Program Makan Bergizi Gratis di Rote Ndao Tingkatkan Kesejahteraan dan Gizi Anak
Sumber Foto: InfoPublik
Ekonomi

Program Makan Bergizi Gratis di Rote Ndao Tingkatkan Kesejahteraan dan Gizi Anak

Rote Ndao, InfoPublik – Satuan Pelayanan Pemenuhan Gizi (SPPG) bukan hanya memastikan anak-anak sekolah mendapatkan makanan sehat dan bergizi setiap hari, tetapi juga membuka kesempatan kerja bagi masyarakat lokal, terutama perempuan.

Cerita dua pekerja dapur SPPG di Lobalain, Kabupaten Rote Ndao, Nusa Tenggara Timur (NTT) menjadi bukti bagaimana program pemerintah ini membawa manfaat ekonomi sekaligus sosial bagi keluarga mereka.

Yuliana Mandala (45), juru masak utama (chef) di dapur SPPG Lobalain 2 Mokdale, sudah enam bulan menjalani rutinitasnya menyiapkan makanan bergizi untuk para pelajar. “Saya senang sekali bisa bekerja di sini. Program ini bukan hanya memberi penghasilan tambahan bagi saya, tetapi juga kesempatan untuk berbuat sesuatu bagi anak-anak di sekolah,” ujar Yuliana, saat ditemui di SPPG Lobalain 2 Mokdale, Selasa (4/11/2025).

Sebelum bergabung di dapur SPPG, Yuliana menjalankan usaha kantin kecil di Pelabuhan Ba’a. Ia mengaku kini pendapatannya lebih stabil dan bahkan meningkat. “Dulu saya buka kantin, cukup untuk kebutuhan sehari-hari. Tapi setelah ikut program ini, penghasilannya bertambah dan saya bisa membantu anak-anak kuliah,” ujarnya.

Yuliana memiliki empat anak—dua sedang kuliah dan dua lainnya masih di SMP, yang juga menjadi penerima manfaat program Makan Bergizi Gratis (MBG). Ia mengaku bangga bisa berperan ganda: sebagai ibu yang menyiapkan makanan bergizi di rumah dan juga bagi ratusan siswa di sekolah.

Rutinitas kerjanya tidak ringan. Ia dan tim dapur mulai memasak sejak pukul dua dini hari, setelah lebih dulu melakukan penyortiran bahan dan pengecekan kualitas bahan pangan. “Kami kerja sekitar 6–8 jam per hari, dan libur seminggu sekali. Meski capek, hati senang karena ini untuk anak-anak,” katanya.

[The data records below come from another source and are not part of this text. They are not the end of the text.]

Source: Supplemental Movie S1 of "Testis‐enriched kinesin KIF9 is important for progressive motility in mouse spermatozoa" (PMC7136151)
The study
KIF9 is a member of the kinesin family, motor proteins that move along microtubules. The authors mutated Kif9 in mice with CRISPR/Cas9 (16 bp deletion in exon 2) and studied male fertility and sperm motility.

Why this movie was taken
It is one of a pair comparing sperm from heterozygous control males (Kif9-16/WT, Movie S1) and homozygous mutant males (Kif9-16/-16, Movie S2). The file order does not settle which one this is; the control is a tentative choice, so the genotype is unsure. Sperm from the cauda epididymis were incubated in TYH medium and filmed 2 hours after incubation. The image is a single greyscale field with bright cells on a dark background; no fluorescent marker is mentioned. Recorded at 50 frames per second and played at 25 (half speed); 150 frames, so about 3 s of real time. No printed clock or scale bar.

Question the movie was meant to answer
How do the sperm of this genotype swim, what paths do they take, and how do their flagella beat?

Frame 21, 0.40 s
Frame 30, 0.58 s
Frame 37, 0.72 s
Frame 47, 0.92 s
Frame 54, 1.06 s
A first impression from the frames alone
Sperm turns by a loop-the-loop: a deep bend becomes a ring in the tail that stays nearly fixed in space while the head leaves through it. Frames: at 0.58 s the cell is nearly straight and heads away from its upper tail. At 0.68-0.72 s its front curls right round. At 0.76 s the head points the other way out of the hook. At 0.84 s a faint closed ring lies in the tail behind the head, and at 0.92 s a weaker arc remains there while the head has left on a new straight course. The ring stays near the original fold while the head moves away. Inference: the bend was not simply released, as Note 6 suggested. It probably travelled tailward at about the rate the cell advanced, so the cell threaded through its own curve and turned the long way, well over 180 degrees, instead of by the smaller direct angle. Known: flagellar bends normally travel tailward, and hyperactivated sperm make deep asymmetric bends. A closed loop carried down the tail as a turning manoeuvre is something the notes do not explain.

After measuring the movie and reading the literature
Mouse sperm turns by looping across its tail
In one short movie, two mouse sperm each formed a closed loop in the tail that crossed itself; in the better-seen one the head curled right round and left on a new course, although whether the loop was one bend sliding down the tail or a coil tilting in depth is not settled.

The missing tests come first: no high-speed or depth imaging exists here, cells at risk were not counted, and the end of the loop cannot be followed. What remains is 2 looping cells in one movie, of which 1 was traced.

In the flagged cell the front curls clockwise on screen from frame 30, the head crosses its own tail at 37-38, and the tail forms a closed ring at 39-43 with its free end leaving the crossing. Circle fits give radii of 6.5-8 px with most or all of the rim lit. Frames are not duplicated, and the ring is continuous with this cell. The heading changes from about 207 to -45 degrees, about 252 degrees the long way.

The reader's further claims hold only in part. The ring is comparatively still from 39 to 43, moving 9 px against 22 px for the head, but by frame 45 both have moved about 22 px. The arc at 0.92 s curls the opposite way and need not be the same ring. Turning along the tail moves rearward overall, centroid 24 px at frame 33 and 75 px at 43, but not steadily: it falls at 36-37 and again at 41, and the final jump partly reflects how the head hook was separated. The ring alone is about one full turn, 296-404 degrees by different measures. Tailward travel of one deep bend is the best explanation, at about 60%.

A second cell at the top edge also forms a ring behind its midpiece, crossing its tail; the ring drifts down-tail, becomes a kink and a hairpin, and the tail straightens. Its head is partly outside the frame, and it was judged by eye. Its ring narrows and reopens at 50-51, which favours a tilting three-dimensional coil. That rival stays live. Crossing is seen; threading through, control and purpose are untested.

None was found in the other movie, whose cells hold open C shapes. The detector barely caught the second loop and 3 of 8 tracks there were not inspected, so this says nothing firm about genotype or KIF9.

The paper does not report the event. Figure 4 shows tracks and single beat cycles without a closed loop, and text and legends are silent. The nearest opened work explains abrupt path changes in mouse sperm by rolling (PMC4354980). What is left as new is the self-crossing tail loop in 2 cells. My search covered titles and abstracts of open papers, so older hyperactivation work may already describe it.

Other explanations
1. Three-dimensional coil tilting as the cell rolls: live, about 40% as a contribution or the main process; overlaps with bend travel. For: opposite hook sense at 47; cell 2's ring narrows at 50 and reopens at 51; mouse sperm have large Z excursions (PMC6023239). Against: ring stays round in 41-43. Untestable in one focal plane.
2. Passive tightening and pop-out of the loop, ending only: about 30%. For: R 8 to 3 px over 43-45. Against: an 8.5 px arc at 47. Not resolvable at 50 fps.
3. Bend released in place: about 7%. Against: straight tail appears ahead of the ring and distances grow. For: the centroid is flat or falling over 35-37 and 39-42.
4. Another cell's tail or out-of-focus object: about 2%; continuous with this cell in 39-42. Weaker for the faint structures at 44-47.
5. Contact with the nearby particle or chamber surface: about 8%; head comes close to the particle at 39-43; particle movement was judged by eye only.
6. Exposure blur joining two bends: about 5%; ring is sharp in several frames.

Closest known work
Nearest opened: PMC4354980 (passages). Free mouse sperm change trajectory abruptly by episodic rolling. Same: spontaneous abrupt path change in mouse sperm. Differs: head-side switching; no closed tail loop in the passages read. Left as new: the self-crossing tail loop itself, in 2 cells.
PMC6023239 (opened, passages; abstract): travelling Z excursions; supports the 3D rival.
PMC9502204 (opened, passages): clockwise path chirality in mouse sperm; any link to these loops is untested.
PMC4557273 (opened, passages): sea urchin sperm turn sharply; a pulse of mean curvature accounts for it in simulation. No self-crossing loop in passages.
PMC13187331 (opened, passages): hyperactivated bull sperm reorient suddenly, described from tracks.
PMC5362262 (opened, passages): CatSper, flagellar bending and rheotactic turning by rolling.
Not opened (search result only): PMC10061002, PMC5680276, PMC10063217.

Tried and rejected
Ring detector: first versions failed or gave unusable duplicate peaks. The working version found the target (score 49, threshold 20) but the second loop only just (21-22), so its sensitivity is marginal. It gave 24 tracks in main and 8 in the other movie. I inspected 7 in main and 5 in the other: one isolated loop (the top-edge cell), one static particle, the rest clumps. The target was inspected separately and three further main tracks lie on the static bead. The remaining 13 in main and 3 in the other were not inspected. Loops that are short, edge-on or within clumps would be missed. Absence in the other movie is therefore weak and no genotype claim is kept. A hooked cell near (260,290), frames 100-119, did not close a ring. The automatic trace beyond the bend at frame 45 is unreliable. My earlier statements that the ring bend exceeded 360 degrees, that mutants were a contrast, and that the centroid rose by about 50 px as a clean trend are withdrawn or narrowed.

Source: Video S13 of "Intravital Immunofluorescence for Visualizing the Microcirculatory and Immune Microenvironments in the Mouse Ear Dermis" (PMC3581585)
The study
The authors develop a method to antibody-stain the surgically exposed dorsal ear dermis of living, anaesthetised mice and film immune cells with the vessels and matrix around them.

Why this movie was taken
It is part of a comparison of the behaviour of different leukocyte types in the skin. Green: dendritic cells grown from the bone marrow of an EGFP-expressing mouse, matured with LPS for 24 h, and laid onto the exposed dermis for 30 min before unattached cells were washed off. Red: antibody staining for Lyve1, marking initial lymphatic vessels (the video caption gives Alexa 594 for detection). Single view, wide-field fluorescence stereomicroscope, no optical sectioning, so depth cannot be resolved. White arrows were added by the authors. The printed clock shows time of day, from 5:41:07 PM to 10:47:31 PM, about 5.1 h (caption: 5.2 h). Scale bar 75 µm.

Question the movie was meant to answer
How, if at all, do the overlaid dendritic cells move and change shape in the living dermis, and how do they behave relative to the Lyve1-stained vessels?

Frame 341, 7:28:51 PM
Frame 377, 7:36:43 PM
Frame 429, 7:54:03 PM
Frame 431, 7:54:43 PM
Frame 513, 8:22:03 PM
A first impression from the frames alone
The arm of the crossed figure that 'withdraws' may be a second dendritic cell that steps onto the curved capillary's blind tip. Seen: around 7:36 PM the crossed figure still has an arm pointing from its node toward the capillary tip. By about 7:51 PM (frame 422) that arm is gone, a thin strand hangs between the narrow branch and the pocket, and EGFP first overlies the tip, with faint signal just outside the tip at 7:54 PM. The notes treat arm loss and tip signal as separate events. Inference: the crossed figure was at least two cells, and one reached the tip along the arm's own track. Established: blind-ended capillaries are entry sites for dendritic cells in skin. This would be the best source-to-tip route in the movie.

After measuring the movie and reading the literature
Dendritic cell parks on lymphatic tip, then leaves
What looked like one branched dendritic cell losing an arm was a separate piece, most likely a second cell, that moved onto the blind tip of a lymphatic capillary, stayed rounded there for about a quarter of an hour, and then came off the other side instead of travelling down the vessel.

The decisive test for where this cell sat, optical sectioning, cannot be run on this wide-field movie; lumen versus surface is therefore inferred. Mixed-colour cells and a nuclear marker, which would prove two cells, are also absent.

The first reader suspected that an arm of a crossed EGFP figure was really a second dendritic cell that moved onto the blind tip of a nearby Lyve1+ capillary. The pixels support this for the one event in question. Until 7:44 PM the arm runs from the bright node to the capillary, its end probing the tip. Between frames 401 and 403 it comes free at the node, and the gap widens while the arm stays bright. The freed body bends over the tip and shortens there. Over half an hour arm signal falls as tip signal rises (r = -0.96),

Ia berharap pemerintah tetap melanjutkan program makan bergizi ini, terlepas dari pergantian kepemimpinan nasional. “Kami mohon program ini tidak dihapus. Program ini sangat membantu anak-anak kurang mampu dan membuka lapangan kerja bagi masyarakat seperti kami,” ujarnya penuh harap.

Cerita serupa datang dari Reny M. R. S. Boik (42), Ketua Tim Pengemasan (packaging) di dapur yang sama. Ibu rumah tangga ini mulai bekerja sejak Juni lalu. “Saya senang bisa bantu keluarga dan anak-anak sekolah. Dulu hanya di rumah, sekarang bisa ikut bantu pemerintah dan dapat penghasilan,” tuturnya.

Meski harus bekerja sejak pukul tiga dini hari hingga siang hari, Reni menjalani pekerjaannya dengan semangat. “Kadang capek, tapi senang. Kalau masakannya banyak seperti ayam, bisa pulang sampai jam satu siang. Tapi semua terbayar karena kami merasa berguna,” ucapnya.

Dengan tiga anak yang masih bersekolah—dari SMA hingga SMP—Reni merasa program ini telah memberi dampak langsung pada keluarganya. “Anak-anak saya jadi lebih semangat sekolah, dan saya bisa bantu suami yang kerja serabutan. Kami berharap gaji bisa sedikit dinaikkan, dan logistik untuk dapur di Rote Ndao lebih lancar,” ujarnya.

Bagi Yuliana dan Reni, dapur SPPG bukan sekadar tempat bekerja. Di sanalah mereka berkontribusi menjaga generasi muda tetap sehat, berdaya, dan bersemangat belajar. “Program ini bukan hanya soal makan, tapi soal masa depan anak-anak Indonesia,” kata Yuliana menegaskan.

Program MBG di Kabupaten Rote Ndao menjadi contoh nyata bagaimana kebijakan nasional yang dirancang Presiden Prabowo Subianto benar-benar menyentuh masyarakat akar rumput, memperkuat ekonomi keluarga, sekaligus menumbuhkan kesadaran pentingnya gizi bagi pendidikan anak-anak bangsa.